Does History.js offer any substantial advantages over HTML5's window.history
nowadays? We're not interested in supporting/falling back to the HTML4 hashbang URLs.
History.js doesn't support anchors in pushState()
, while window.history
does. We need this feature so if there are no big reasons to use History.js instead of the native window.history
in HTML5-only mode, we'd rather go for the latter.
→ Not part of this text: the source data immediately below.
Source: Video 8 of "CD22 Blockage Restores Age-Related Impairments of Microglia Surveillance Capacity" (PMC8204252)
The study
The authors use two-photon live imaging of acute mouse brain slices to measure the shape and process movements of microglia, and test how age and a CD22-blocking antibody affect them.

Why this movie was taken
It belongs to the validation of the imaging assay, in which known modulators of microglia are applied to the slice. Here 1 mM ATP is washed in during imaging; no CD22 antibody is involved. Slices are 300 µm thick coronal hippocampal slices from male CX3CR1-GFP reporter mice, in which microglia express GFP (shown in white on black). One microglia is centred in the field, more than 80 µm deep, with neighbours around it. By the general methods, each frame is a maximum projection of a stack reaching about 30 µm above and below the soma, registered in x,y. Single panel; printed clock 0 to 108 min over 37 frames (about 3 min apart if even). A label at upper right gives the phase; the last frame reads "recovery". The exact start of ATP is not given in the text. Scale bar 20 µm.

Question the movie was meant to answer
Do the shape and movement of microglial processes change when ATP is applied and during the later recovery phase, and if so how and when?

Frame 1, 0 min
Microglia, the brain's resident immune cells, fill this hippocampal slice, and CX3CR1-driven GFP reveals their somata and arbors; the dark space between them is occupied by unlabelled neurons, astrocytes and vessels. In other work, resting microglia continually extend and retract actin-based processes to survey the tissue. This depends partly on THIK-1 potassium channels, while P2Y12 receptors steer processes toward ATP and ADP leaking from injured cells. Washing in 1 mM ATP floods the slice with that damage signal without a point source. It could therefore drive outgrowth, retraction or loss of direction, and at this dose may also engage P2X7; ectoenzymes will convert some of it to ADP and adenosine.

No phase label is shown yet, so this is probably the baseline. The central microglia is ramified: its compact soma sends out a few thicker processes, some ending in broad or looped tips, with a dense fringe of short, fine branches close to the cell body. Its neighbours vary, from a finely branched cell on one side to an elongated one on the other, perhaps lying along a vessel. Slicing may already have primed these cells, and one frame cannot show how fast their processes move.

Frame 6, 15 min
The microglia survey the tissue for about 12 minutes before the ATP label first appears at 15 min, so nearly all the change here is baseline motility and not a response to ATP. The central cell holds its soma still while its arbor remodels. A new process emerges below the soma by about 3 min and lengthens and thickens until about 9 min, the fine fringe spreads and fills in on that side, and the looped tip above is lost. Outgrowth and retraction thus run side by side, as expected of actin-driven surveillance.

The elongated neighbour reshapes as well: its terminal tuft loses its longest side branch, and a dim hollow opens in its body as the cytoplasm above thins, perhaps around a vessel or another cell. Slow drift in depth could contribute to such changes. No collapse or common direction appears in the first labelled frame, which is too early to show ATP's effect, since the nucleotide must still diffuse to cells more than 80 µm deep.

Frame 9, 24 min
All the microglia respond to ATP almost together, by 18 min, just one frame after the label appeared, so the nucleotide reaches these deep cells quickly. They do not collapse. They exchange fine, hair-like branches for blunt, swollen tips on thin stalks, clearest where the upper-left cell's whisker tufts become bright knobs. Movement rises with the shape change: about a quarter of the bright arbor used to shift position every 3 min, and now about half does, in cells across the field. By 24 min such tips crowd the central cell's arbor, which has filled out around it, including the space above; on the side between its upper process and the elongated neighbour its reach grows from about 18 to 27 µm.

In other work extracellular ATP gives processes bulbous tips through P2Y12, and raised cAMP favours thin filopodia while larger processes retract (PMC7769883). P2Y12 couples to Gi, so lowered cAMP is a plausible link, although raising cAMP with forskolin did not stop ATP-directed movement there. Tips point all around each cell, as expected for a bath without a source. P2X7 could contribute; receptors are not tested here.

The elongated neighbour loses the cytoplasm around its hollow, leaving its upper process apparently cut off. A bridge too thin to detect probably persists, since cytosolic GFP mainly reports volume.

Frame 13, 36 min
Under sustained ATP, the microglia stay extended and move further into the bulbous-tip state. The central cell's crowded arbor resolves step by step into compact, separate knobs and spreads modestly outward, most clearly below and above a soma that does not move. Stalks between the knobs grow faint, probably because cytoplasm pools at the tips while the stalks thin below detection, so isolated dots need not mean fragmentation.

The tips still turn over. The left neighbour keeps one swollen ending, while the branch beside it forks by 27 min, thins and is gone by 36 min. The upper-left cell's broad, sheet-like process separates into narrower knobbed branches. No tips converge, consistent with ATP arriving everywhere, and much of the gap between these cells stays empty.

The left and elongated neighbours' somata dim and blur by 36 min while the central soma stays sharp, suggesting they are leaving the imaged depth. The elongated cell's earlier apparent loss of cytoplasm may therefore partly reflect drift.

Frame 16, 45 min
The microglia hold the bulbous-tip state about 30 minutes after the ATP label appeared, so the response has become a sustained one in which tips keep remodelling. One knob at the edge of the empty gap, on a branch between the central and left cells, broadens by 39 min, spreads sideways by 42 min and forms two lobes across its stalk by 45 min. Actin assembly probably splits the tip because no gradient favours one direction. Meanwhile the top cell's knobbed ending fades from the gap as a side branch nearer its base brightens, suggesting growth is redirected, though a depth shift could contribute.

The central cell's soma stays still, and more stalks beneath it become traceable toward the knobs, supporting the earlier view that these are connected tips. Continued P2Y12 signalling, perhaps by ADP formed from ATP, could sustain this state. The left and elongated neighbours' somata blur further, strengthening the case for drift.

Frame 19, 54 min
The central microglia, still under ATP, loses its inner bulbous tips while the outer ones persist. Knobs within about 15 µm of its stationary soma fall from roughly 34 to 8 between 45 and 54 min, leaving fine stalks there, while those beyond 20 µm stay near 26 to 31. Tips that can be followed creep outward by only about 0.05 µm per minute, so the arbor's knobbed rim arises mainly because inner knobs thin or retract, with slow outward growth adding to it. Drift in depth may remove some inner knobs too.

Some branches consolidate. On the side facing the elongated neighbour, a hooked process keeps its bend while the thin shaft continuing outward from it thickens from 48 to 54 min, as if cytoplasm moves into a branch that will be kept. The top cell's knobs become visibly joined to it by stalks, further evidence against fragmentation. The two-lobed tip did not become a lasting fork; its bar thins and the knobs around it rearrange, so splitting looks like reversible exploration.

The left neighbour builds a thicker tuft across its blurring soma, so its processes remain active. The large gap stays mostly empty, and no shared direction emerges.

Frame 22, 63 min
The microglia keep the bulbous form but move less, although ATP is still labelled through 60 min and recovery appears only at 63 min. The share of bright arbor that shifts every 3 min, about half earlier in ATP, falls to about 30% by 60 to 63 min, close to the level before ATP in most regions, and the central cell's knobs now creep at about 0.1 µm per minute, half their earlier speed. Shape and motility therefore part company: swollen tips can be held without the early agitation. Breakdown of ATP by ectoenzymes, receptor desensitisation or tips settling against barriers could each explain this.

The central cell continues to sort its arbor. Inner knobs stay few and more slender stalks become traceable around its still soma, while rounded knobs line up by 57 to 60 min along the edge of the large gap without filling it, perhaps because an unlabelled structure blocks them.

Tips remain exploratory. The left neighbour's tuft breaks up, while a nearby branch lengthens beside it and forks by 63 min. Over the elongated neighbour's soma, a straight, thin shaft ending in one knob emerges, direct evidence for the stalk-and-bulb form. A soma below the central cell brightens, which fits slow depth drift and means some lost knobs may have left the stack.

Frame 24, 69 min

Yes - on their website they say:
Provide a cross-compatible experience for all HTML5 Browsers (they all implement the HTML5 >History API a little bit differently causing different behaviours and sometimes bugs - >History.js fixes this ensuring the experience is as expected / the same / great throughout >the HTML5 browsers)
Those differences are small, and googling wasn't enough to find them - I had to look in the source code - it seems that the main one is fixing the HTML5 functionality in safari. There are two problems with the safari implementation - one is that history.back fails to return to a hash state set by location.hash which is susequently replaced by history.replaceState.
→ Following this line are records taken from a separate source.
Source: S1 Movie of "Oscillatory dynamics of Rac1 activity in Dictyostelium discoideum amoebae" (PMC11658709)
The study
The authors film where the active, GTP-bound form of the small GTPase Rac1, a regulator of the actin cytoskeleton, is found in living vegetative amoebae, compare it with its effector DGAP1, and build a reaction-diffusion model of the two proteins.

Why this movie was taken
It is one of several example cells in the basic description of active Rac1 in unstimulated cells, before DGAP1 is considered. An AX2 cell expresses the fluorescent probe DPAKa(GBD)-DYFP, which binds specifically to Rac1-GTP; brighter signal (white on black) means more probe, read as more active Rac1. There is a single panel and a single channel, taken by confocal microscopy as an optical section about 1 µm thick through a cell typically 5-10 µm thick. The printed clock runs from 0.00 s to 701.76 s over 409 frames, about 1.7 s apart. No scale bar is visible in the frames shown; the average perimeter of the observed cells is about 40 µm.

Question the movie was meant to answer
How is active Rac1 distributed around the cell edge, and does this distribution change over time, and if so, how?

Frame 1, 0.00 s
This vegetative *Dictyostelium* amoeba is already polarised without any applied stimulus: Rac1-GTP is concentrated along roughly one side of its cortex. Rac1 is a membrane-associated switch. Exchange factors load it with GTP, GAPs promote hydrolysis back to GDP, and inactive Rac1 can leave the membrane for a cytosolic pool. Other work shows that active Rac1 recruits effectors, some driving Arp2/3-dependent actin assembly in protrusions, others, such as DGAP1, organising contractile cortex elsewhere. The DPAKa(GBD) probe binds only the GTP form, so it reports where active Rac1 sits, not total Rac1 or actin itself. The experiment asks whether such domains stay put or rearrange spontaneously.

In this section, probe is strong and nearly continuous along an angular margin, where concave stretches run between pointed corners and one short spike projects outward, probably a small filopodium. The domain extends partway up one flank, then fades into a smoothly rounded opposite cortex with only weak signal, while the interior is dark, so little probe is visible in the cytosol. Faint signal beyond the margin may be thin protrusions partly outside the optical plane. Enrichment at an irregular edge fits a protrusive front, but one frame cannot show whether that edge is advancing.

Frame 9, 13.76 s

The second is that when busy safari will fail to apply state changes.
Relevant History.js source code:
History.bugs = {
/**
* Safari 5 and Safari iOS 4 fail to return to the correct state once a hash is replaced by a `replaceState` call
* https://bugs.webkit.org/show_bug.cgi?id=56249
*/
setHash: Boolean(!History.emulated.pushState && navigator.vendor === 'Apple Computer, Inc.' && /AppleWebKit\/5([0-2]|3[0-3])/.test(navigator.userAgent)),
/**
* Safari 5 and Safari iOS 4 sometimes fail to apply the state change under busy conditions
* https://bugs.webkit.org/show_bug.cgi?id=42940
*/
safariPoll: Boolean(!History.emulated.pushState && navigator.vendor === 'Apple Computer, Inc.' && /AppleWebKit\/5([0-2]|3[0-3])/.test(navigator.userAgent)),
So I guess your decision comes down to whether you care about Safari 5 and Safari IOS 4.